▸ INSTRUCTIONS FOR THE TASK
Exactly the lines from the first line of the listing through the line containing "Why this movie was taken" should appear in the output, unchanged.

** Opening RECORDS PROVIDED block **

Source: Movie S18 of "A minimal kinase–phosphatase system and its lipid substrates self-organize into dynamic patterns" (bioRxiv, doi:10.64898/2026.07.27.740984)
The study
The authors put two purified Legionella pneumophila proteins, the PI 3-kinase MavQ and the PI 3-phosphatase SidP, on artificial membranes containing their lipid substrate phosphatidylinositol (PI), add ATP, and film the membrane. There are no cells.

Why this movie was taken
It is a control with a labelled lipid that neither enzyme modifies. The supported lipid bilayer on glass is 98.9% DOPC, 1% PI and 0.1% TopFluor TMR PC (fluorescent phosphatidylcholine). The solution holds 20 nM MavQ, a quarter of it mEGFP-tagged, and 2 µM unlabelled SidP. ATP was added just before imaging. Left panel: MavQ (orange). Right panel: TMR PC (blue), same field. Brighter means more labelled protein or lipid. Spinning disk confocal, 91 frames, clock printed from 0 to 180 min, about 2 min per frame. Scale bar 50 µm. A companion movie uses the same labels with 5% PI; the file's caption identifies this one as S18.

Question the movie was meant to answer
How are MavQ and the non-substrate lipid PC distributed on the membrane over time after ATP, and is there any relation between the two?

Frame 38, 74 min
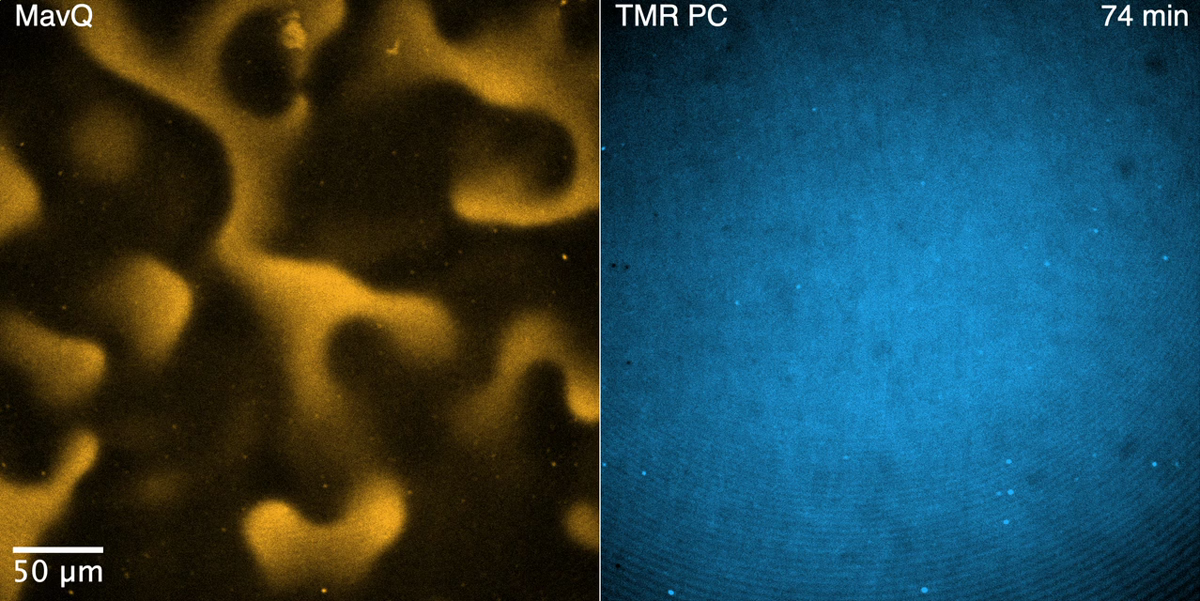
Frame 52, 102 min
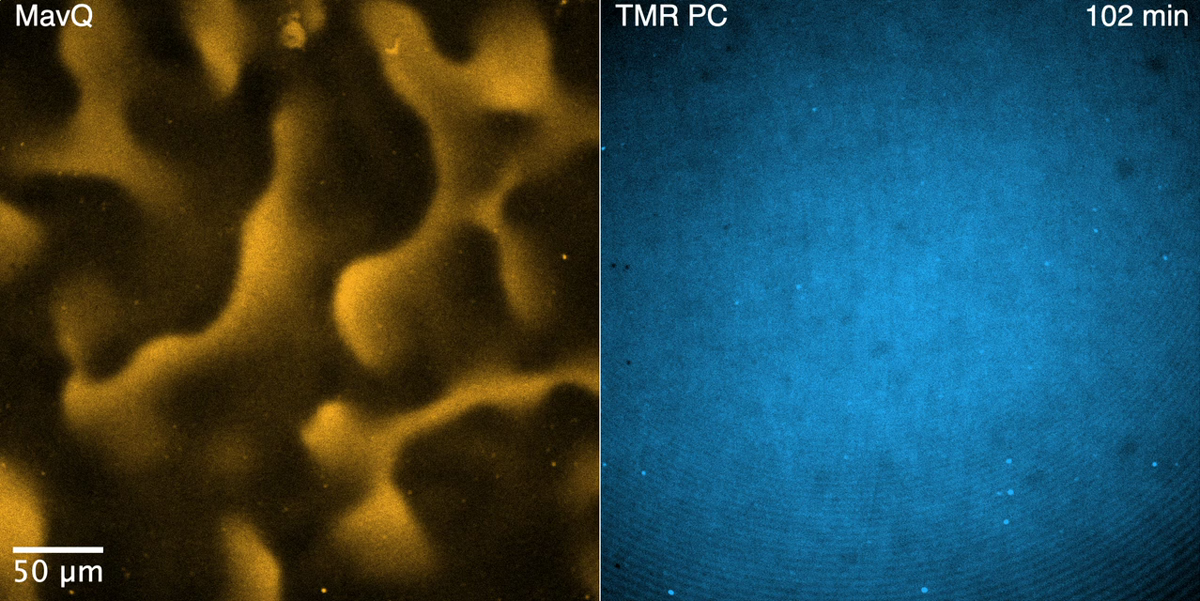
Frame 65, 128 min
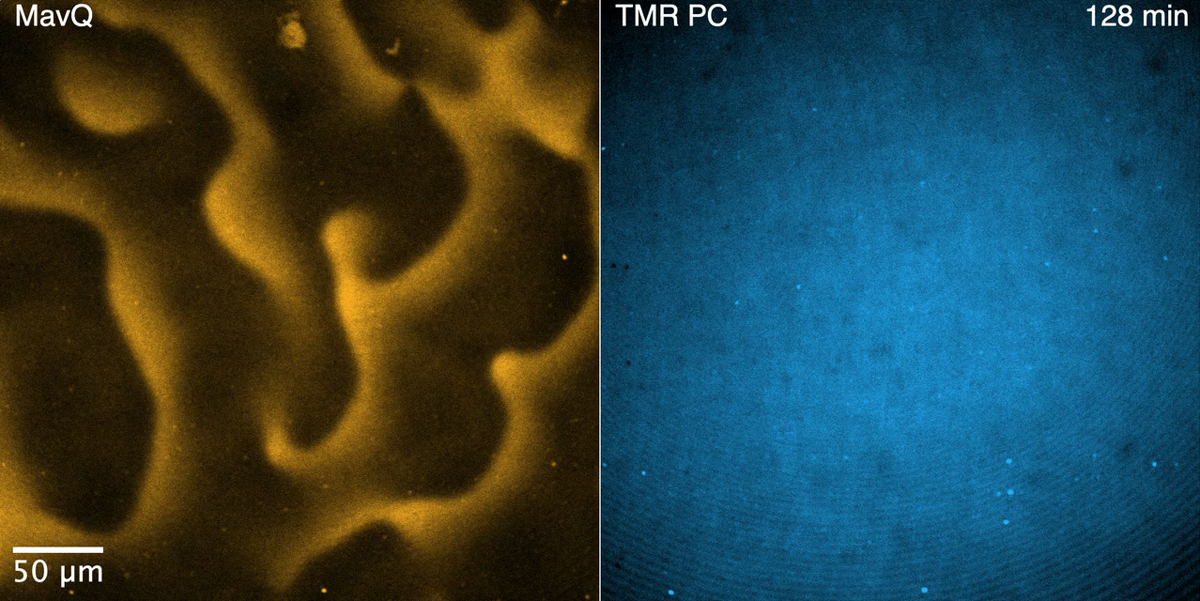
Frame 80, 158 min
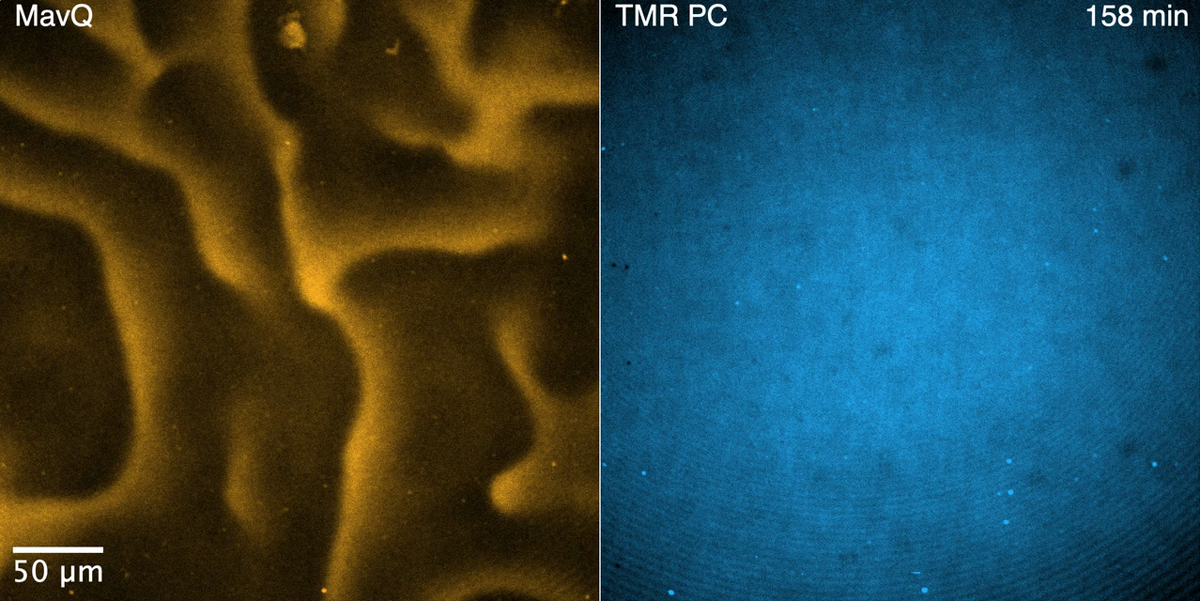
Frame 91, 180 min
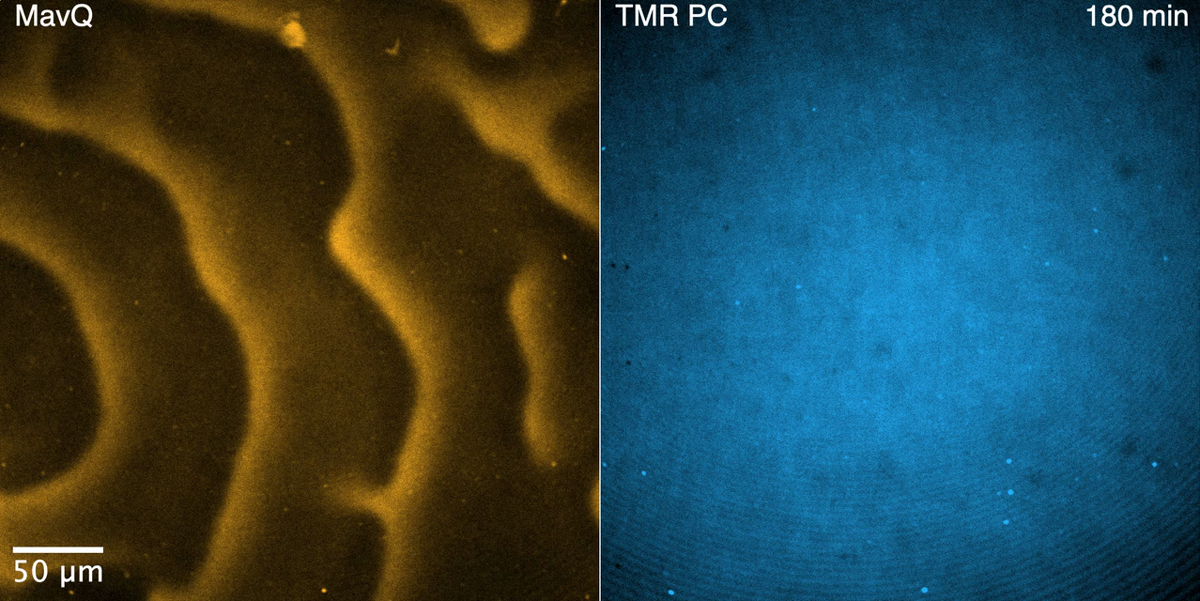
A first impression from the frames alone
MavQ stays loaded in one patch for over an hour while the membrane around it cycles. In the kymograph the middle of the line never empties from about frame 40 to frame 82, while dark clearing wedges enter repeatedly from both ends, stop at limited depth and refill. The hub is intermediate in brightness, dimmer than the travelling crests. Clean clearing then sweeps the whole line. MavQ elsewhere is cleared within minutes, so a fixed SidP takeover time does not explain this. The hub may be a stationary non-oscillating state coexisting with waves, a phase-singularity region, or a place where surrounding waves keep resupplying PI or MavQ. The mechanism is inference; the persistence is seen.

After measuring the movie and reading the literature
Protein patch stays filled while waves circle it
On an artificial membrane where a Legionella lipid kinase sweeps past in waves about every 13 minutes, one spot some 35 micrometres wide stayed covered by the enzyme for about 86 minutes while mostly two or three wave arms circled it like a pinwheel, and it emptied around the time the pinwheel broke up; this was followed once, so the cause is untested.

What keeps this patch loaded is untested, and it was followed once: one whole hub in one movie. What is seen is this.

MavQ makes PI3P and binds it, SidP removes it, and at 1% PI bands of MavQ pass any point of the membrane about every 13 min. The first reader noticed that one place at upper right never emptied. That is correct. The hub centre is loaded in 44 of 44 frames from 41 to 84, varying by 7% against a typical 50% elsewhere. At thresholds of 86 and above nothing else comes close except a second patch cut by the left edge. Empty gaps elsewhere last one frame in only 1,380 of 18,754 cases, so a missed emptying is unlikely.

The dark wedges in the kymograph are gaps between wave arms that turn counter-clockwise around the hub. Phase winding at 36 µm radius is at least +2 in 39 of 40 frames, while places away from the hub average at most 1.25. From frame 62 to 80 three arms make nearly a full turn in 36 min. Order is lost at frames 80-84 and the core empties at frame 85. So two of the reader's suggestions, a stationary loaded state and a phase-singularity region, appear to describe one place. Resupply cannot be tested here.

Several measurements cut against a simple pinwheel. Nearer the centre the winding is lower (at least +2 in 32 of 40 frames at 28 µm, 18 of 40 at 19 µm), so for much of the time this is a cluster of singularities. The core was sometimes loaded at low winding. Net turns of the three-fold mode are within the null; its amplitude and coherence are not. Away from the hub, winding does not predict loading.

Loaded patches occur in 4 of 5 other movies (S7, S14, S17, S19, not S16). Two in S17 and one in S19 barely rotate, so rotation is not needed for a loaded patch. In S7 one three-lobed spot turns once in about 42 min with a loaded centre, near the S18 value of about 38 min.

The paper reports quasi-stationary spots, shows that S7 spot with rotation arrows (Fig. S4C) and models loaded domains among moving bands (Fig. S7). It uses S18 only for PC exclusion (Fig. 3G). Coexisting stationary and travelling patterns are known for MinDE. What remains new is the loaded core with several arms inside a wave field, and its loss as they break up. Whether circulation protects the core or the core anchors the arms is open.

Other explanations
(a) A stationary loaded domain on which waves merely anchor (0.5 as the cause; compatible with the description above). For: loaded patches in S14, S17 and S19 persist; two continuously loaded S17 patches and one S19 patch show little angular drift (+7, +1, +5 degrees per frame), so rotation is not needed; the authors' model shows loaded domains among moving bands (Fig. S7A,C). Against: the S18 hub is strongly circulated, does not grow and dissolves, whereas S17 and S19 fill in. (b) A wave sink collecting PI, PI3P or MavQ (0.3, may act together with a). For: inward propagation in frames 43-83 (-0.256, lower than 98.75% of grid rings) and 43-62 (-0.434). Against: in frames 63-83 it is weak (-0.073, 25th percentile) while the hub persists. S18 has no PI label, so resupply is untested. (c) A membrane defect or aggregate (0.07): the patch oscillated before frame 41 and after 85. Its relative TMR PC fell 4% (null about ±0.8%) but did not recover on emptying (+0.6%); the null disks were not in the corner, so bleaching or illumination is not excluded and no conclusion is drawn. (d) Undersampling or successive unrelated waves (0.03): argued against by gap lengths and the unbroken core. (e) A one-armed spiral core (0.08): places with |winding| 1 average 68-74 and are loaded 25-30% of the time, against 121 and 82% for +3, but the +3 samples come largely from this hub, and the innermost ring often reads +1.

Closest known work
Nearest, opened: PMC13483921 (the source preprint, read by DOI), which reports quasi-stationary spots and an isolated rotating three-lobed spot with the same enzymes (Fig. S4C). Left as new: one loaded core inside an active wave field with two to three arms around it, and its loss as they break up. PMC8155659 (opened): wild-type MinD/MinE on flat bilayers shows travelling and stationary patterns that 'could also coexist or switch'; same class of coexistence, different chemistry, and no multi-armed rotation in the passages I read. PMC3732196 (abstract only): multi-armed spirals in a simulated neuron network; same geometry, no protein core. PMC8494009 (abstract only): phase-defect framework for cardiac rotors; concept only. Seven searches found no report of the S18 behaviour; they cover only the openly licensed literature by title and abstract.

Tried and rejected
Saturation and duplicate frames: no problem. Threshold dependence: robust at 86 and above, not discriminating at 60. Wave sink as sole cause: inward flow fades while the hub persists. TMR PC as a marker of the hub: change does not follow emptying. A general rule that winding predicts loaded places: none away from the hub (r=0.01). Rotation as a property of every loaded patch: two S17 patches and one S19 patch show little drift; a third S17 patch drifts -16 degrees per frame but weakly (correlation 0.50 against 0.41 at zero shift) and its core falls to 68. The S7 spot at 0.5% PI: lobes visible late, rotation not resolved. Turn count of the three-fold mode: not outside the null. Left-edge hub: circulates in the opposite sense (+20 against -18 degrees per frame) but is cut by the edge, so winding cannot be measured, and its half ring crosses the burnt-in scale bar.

** Closing RECORDS PROVIDED block **

▸ EXERCISE OUTPUT
Source: Movie S18 of "A minimal kinase–phosphatase system and its lipid substrates self-organize into dynamic patterns" (bioRxiv, doi:10.64898/2026.07.27.740984)
The study
The authors put two purified Legionella pneumophila proteins, the PI 3-kinase MavQ and the PI 3-phosphatase SidP, on artificial membranes containing their lipid substrate phosphatidylinositol (PI), add ATP, and film the membrane. There are no cells.

Why this movie was taken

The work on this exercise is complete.